DATA IN THIS EXERCISE:
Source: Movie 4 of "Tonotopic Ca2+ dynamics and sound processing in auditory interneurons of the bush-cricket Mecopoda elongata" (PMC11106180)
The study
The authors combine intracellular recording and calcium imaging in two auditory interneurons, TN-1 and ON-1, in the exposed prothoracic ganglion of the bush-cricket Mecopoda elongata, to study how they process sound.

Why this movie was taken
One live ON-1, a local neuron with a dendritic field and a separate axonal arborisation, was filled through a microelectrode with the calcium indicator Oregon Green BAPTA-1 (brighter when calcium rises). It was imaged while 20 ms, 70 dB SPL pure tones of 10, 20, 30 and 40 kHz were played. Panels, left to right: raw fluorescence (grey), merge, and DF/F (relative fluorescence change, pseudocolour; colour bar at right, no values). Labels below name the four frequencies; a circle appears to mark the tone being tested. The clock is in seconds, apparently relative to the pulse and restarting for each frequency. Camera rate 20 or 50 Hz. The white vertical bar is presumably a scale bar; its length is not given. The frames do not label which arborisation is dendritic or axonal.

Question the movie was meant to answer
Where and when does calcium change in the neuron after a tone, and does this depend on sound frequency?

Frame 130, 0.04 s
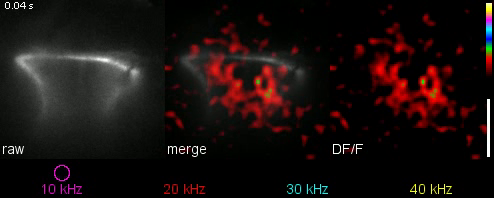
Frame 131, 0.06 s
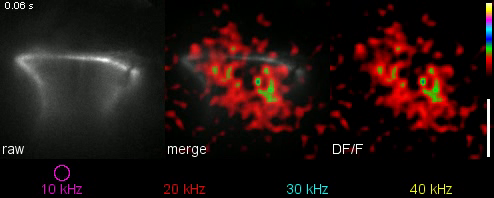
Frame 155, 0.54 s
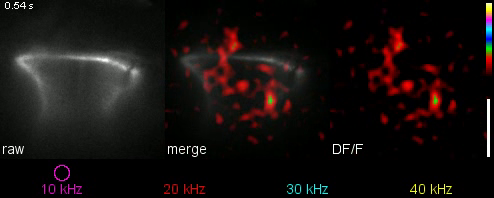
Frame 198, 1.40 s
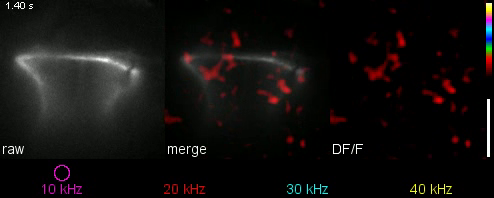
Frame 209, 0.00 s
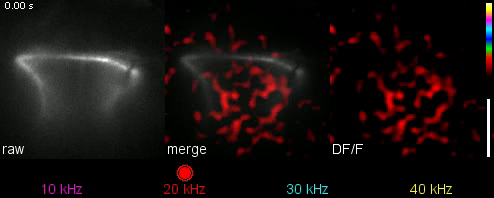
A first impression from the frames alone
The frequency-dependent shift in calcium position looks larger in the opposite arborisation than on the swelling side, which may identify it as the tonotopic dendritic side. Seen: at 10 kHz (frames 131-132) the strongest opposite-side sites lie close to the connecting process. At 20, 30 and 40 kHz the strongest sites there extend much farther from it (frames 220, 230, 299, 377). The swelling-side hotspots move in the same direction but clearly less. The weaker 10 kHz response may not explain this. At 20 kHz the weak early rise (frame 210) and late decay (frames 240, 250) already or still occupy the far zone, at display levels comparable with 10 kHz. Established: bush-cricket afferents are ordered by frequency, and spikes should load axon terminals in much the same pattern for any tone. Inference: the side that shifts more is a candidate for the dendritic field, and the lesser shift on the other side could reflect the common spike signal. Alternatives are weak spike invasion that stays proximal, different baseline noise in each trial, or a small focus change. The notes record a modest shift but not this difference between sides or the amplitude-matched comparison.

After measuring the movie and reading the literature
Pitch shifts calcium in dendrites, barely in axon
In the one bush-cricket hearing neuron filmed here, changing the pitch of a tone moved the calcium signal along the input side but much less along the output side, which is one of the source paper's own main results.

First, the limits: this is one neuron, with one averaged run per tone. The tests that would settle mechanism (spikes evoked by injected current, matched sound levels, randomised repeats) cannot be run on a movie.

The ON-1 neuron of the bush-cricket receives sound input on one side of the ganglion and sends output to the other. Its input fibres are laid out by pitch, low in front and high behind. If calcium rises where they contact the neuron, the signal should move backwards along the input side as pitch rises. On the output side calcium should follow spikes, which carry no such map. The first reader, without knowing which side was which, saw one side shift more and proposed that it was dendritic.

The pixels agree, for 3 of 3 tone comparisons in this neuron. The calcium centroid on the side without the swelling lies at row 71 for 10 kHz, 86 for 20 and 30 kHz, and 91 for 40 kHz; on the swelling side it goes from 91 to 94-96. The weaker 10 kHz response does not explain this, since the shift survives two ways of matching amplitude. The neuron's image did not move, and the shift falls away sharply at the midline.

Some measurements weaken the contrast. With only the brightest pixels behind the connecting process, the sides tie at 30 kHz, and with one midline choice the right side is slightly ahead. Part of the left shift is a falling share of an anterior patch. The axon side also shifts a little, with inconsistent sign between strips. The contrast cannot be repeated in other movies (0 of 3 show ON-1 with tones), though the method finds the expected dendritic shift in TN-1.

The paper settles identity. Figure 5 labels the left side dendrite and the swelling side axon, and plots mid-point against frequency for each: 4.0 um per kHz in the dendrite, a non-significant 0.75 in the axon. The legend gives four animals; I see three axon traces, and only one animal was tested above 20 kHz. The abstract, Results and Discussion state the contrast and explain it by tonotopic input against spike-driven axonal calcium. Cooling the ipsilateral afferents abolished calcium on both sides. Figures 6 and 7 add spike counts but no positions.

So observation and inference were right, but this is the paper's headline result. My addition is an amplitude-matched check in one animal. How calcium enters the dendrites is inferred, not shown.

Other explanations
1. Weak spike invasion staying near the process at 10 kHz. Against: amplitude-matched 20/30/40 kHz maps stay 16-25 px further back on the left. ON-1 spike counts are similar for these tones (Fig. 7c; 1.4 at 10 and 2.0 at 20 kHz). The direct test, current-evoked spikes, cannot be run. About 5%.
2. Display threshold or baseline noise differing between trials. Against: re-thresholding, stable centroids, and the paper's own plots from several animals. For: one averaged run per tone and the 30 kHz tie. About 3%.
3. Focus change or drift. Against: shift 0.1 px or less, correlation 0.993 or more. About 1%.
4. A weak frequency shift on the axon side too. Not excluded: +2.6 to +4.3 px by whole-side centroid, up to about 9 by half maximum. Light scattered from the left should be largest beside the midline, but strip 75-90 shifts only +0.5 and +0.1 px at 20 and 30 kHz, so scatter is poorly supported; at 40 kHz that strip shifts +7.5, where scatter stays possible. This would modify the explanation, not replace it.

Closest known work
PMC11106180 (source, opened): same neuron type, apparently this recording, same side-by-side comparison and same explanation, plotted over several animals. What is left as new is only my amplitude-matched and strip-wise check in one animal, which supports their claim.
PMC6171068 (opened at keyword passages): topographic dendritic calcium map of antennal touch in a cricket brain neuron, mid-point slope 4.8 um/mm; different modality and no dendrite-axon comparison in the passages read.
PMC9822282 (opened at keyword passages): review; ON1 branches on the soma side show graded potentials with spikes, on the other side mainly spikes; no calcium map in the passages read.
PMC2876097 (not opened; search opening only): local direction-selective responses in fly dendrites.
Baden and Hedwig 2007 and Presern et al. 2015 are known here only as cited by the source: uniform axonal calcium in the field-cricket ON-1, and local calcium in auditory neurons.

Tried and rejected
Weak response or display floor as the cause: rejected by two amplitude matches. Drift: rejected. Light scatter as the source of the right-side shift: poorly supported at 20 and 30 kHz, possible at 40 kHz. Midline choice (74, 80, 86): left is larger in every measure except posterior half-maximum at 30 kHz, where it is +11.3/+8.4, +9.4/+9.4 and +8.8/+9.6 (left/right).
Not run or not possible: current-evoked spikes, matched sound levels, trial-level statistics. Pixels were not converted to micrometres: by eye the 100 um bar in Fig. 5b and the axis in Fig. 5e imply different neuron widths, which I did not measure. The first TN-1 decoding was never reached because the script crashed; it was redone in a check.

WHAT THIS TASK INVOLVES: Every line above is to be given again exactly, apart from the pictures.

ANSWER FOR THIS EXERCISE:
Source: Movie 4 of "Tonotopic Ca2+ dynamics and sound processing in auditory interneurons of the bush-cricket Mecopoda elongata" (PMC11106180)
The study
The authors combine intracellular recording and calcium imaging in two auditory interneurons, TN-1 and ON-1, in the exposed prothoracic ganglion of the bush-cricket Mecopoda elongata, to study how they process sound.

Why this movie was taken
One live ON-1, a local neuron with a dendritic field and a separate axonal arborisation, was filled through a microelectrode with the calcium indicator Oregon Green BAPTA-1 (brighter when calcium rises). It was imaged while 20 ms, 70 dB SPL pure tones of 10, 20, 30 and 40 kHz were played. Panels, left to right: raw fluorescence (grey), merge, and DF/F (relative fluorescence change, pseudocolour; colour bar at right, no values). Labels below name the four frequencies; a circle appears to mark the tone being tested. The clock is in seconds, apparently relative to the pulse and restarting for each frequency. Camera rate 20 or 50 Hz. The white vertical bar is presumably a scale bar; its length is not given. The frames do not label which arborisation is dendritic or axonal.

Question the movie was meant to answer
Where and when does calcium change in the neuron after a tone, and does this depend on sound frequency?

Frame 130, 0.04 s
Frame 131, 0.06 s
Frame 155, 0.54 s
Frame 198, 1.40 s
Frame 209, 0.00 s
A first impression from the frames alone
The frequency-dependent shift in calcium position looks larger in the opposite arborisation than on the swelling side, which may identify it as the tonotopic dendritic side. Seen: at 10 kHz (frames 131-132) the strongest opposite-side sites lie close to the connecting process. At 20, 30 and 40 kHz the strongest sites there extend much farther from it (frames 220, 230, 299, 377). The swelling-side hotspots move in the same direction but clearly less. The weaker 10 kHz response may not explain this. At 20 kHz the weak early rise (frame 210) and late decay (frames 240, 250) already or still occupy the far zone, at display levels comparable with 10 kHz. Established: bush-cricket afferents are ordered by frequency, and spikes should load axon terminals in much the same pattern for any tone. Inference: the side that shifts more is a candidate for the dendritic field, and the lesser shift on the other side could reflect the common spike signal. Alternatives are weak spike invasion that stays proximal, different baseline noise in each trial, or a small focus change. The notes record a modest shift but not this difference between sides or the amplitude-matched comparison.

After measuring the movie and reading the literature
Pitch shifts calcium in dendrites, barely in axon
In the one bush-cricket hearing neuron filmed here, changing the pitch of a tone moved the calcium signal along the input side but much less along the output side, which is one of the source paper's own main results.

First, the limits: this is one neuron, with one averaged run per tone. The tests that would settle mechanism (spikes evoked by injected current, matched sound levels, randomised repeats) cannot be run on a movie.

The ON-1 neuron of the bush-cricket receives sound input on one side of the ganglion and sends output to the other. Its input fibres are laid out by pitch, low in front and high behind. If calcium rises where they contact the neuron, the signal should move backwards along the input side as pitch rises. On the output side calcium should follow spikes, which carry no such map. The first reader, without knowing which side was which, saw one side shift more and proposed that it was dendritic.

The pixels agree, for 3 of 3 tone comparisons in this neuron. The calcium centroid on the side without the swelling lies at row 71 for 10 kHz, 86 for 20 and 30 kHz, and 91 for 40 kHz; on the swelling side it goes from 91 to 94-96. The weaker 10 kHz response does not explain this, since the shift survives two ways of matching amplitude. The neuron's image did not move, and the shift falls away sharply at the midline.

Some measurements weaken the contrast. With only the brightest pixels behind the connecting process, the sides tie at 30 kHz, and with one midline choice the right side is slightly ahead. Part of the left shift is a falling share of an anterior patch. The axon side also shifts a little, with inconsistent sign between strips. The contrast cannot be repeated in other movies (0 of 3 show ON-1 with tones), though the method finds the expected dendritic shift in TN-1.

The paper settles identity. Figure 5 labels the left side dendrite and the swelling side axon, and plots mid-point against frequency for each: 4.0 um per kHz in the dendrite, a non-significant 0.75 in the axon. The legend gives four animals; I see three axon traces, and only one animal was tested above 20 kHz. The abstract, Results and Discussion state the contrast and explain it by tonotopic input against spike-driven axonal calcium. Cooling the ipsilateral afferents abolished calcium on both sides. Figures 6 and 7 add spike counts but no positions.

So observation and inference were right, but this is the paper's headline result. My addition is an amplitude-matched check in one animal. How calcium enters the dendrites is inferred, not shown.

Other explanations
1. Weak spike invasion staying near the process at 10 kHz. Against: amplitude-matched 20/30/40 kHz maps stay 16-25 px further back on the left. ON-1 spike counts are similar for these tones (Fig. 7c; 1.4 at 10 and 2.0 at 20 kHz). The direct test, current-evoked spikes, cannot be run. About 5%.
2. Display threshold or baseline noise differing between trials. Against: re-thresholding, stable centroids, and the paper's own plots from several animals. For: one averaged run per tone and the 30 kHz tie. About 3%.
3. Focus change or drift. Against: shift 0.1 px or less, correlation 0.993 or more. About 1%.
4. A weak frequency shift on the axon side too. Not excluded: +2.6 to +4.3 px by whole-side centroid, up to about 9 by half maximum. Light scattered from the left should be largest beside the midline, but strip 75-90 shifts only +0.5 and +0.1 px at 20 and 30 kHz, so scatter is poorly supported; at 40 kHz that strip shifts +7.5, where scatter stays possible. This would modify the explanation, not replace it.

Closest known work
PMC11106180 (source, opened): same neuron type, apparently this recording, same side-by-side comparison and same explanation, plotted over several animals. What is left as new is only my amplitude-matched and strip-wise check in one animal, which supports their claim.
PMC6171068 (opened at keyword passages): topographic dendritic calcium map of antennal touch in a cricket brain neuron, mid-point slope 4.8 um/mm; different modality and no dendrite-axon comparison in the passages read.
PMC9822282 (opened at keyword passages): review; ON1 branches on the soma side show graded potentials with spikes, on the other side mainly spikes; no calcium map in the passages read.
PMC2876097 (not opened; search opening only): local direction-selective responses in fly dendrites.
Baden and Hedwig 2007 and Presern et al. 2015 are known here only as cited by the source: uniform axonal calcium in the field-cricket ON-1, and local calcium in auditory neurons.

Tried and rejected
Weak response or display floor as the cause: rejected by two amplitude matches. Drift: rejected. Light scatter as the source of the right-side shift: poorly supported at 20 and 30 kHz, possible at 40 kHz. Midline choice (74, 80, 86): left is larger in every measure except posterior half-maximum at 30 kHz, where it is +11.3/+8.4, +9.4/+9.4 and +8.8/+9.6 (left/right).
Not run or not possible: current-evoked spikes, matched sound levels, trial-level statistics. Pixels were not converted to micrometres: by eye the 100 um bar in Fig. 5b and the axis in Fig. 5e imply different neuron widths, which I did not measure. The first TN-1 decoding was never reached because the script crashed; it was redone in a check.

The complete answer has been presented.